Link's `apply_habitat_overlay: no` config is meant to match bcfp's rule-based output. But because fresh's classify doesn't read user_habitat_classification, link misses the known-spawning-trigger rearing credits that bcfp produces.

## Three logical modes (only two exist in fresh)

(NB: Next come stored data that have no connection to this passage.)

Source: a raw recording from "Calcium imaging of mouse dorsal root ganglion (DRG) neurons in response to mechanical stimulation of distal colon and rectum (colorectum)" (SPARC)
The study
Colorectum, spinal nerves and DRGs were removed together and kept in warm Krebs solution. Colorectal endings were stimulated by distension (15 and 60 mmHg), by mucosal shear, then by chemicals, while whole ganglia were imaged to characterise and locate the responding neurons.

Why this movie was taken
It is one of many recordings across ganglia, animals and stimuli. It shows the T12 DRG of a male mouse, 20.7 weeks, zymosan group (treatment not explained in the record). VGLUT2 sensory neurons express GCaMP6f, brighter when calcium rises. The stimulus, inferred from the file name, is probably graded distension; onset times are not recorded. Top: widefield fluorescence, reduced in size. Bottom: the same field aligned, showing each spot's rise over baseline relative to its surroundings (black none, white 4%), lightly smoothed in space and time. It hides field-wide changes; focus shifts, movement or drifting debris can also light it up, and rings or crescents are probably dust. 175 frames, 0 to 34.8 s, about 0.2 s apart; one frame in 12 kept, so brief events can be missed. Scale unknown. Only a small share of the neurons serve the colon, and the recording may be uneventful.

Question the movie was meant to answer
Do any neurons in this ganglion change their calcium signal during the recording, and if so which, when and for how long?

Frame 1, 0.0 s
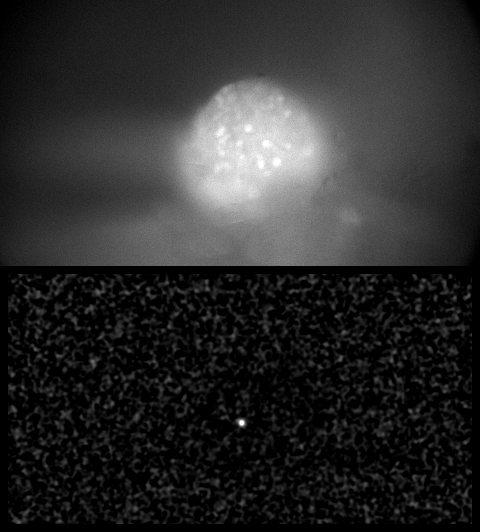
This is a whole dorsal root ganglion, packed with the cell bodies of sensory neurons whose axons run from the body's tissues to the spinal cord. A colonic afferent normally turns wall stretch into action potentials through mechanically gated channels in its endings. When spikes reach the soma, voltage-gated calcium channels open, and GCaMP6f brightens as it binds the calcium. It then dims over roughly a second or so as pumps and stores clear the ion. Distension, probably the stimulus here, tests which of these VGLUT2 neurons carry colorectal signals; in mice, T12 lies within the thoracolumbar supply to the colon.

Dozens of somata stand out from the ganglion's hazy glow, but their steady brightness mainly reflects how much sensor each holds, its resting calcium and its depth, so a bright cell need not be firing. One neuron differs: a small soma near the middle of the ganglion is already well above its own baseline, while its neighbours stay within noise. Its compact, cell-sized signal coincides with a visible soma, which favours real calcium entry over dust or movement. Its rise began before the recording, so it could be spontaneous firing or a response already under way; one frame cannot tell.

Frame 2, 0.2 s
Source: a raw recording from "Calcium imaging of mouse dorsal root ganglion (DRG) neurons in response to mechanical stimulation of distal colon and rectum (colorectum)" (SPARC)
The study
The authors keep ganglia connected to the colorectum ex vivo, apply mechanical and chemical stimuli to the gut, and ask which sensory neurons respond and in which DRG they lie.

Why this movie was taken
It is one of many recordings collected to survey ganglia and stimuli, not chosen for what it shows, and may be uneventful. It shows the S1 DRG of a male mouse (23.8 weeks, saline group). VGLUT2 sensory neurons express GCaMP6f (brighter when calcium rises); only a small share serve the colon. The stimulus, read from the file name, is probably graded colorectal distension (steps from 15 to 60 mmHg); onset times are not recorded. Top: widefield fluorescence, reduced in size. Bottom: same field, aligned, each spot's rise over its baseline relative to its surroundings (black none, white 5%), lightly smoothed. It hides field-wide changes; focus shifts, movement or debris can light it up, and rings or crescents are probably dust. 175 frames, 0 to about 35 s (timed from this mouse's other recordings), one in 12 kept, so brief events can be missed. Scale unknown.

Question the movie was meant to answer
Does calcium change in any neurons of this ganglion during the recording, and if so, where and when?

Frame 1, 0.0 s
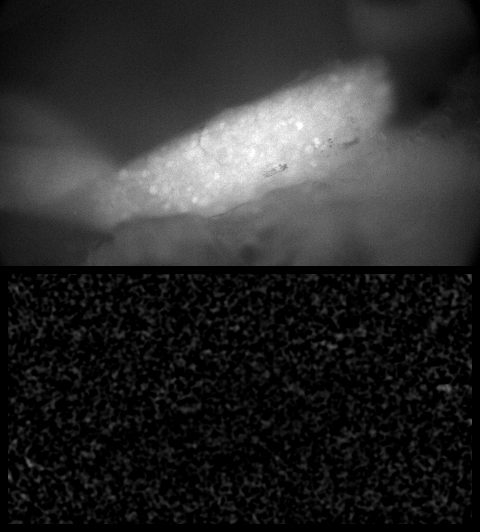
The S1 ganglion is an elongated sac of sensory cell bodies, held between paler, out-of-focus tissue that probably includes its nerve and root. Each neuron here is pseudounipolar: one axon branch runs to the periphery, for a few of them the colorectum, and the other to the spinal cord. When distension stretches the gut wall, mechanically gated channels in the endings should depolarise them. Spikes then travel past the ganglion and can invade the soma, where voltage-gated calcium channels open and GCaMP6f brightens. In a published preparation of this kind, the signal separates single spikes up to about 4 per second and fuses at 8 (PMC6513768). Pressure there rose through four 5-second steps, 15 to 60 mmHg, and low- and high-threshold afferents joined at different pressures; most lay in L6 and only about 8% in S1.

At the start, the ganglion appears quiet. Packed round somata glow at resting level, and a scattered few are brighter, which could reflect more indicator, higher resting calcium or better focus rather than firing. The relative-change map shows only weak mottling, with no soma-sized spot standing out within the ganglion. Faint patches at its upper edge and in the tissue beyond its far end are too weak or misplaced to call neuronal responses. Whether pressure has already been applied is unknown.

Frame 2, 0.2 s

| Mode | Modelled rule | Known-spawning triggers rearing | Final overlay |
|---|---|---|---|
| bcfp `habitat_linear_<sp>` | yes | **yes** | no |
| bcfp `streams_habitat_linear` | yes | yes | yes |
| fresh `apply_habitat_overlay: no` | yes | **no** | no |
| fresh `apply_habitat_overlay: yes` | yes | no (only post-overlay) | yes |

Bcfp's rule-based table corresponds to a third mode that fresh doesn't currently produce.

## Concrete case

link MORR ST gap, 2026-04-30. bcfp credits ~60 km of ST rearing across the top 10 streams alone via the hk-trigger path:

| blue_line_key | n rearing segs (with hk.spawning_st = 1) | rearing km |
|---|---|---|
| 360885316 (Morice River) | 179 | 35.24 |
| 360885021 (Gosnell Creek) | 59 | 12.14 |
| 360819468 | 24 | 5.44 |
| 360837468 | 16 | 3.71 |
| ... | | |

bcfishpass.streams_habitat_known on MORR has 353 ST segments with `spawning_st = 1` (from 31 distinct rows in user_habitat_classification.csv expanded across DRM ranges). Link's classify path-1 doesn't see them, so the rearing-on-spawning credit on those streams doesn't fire.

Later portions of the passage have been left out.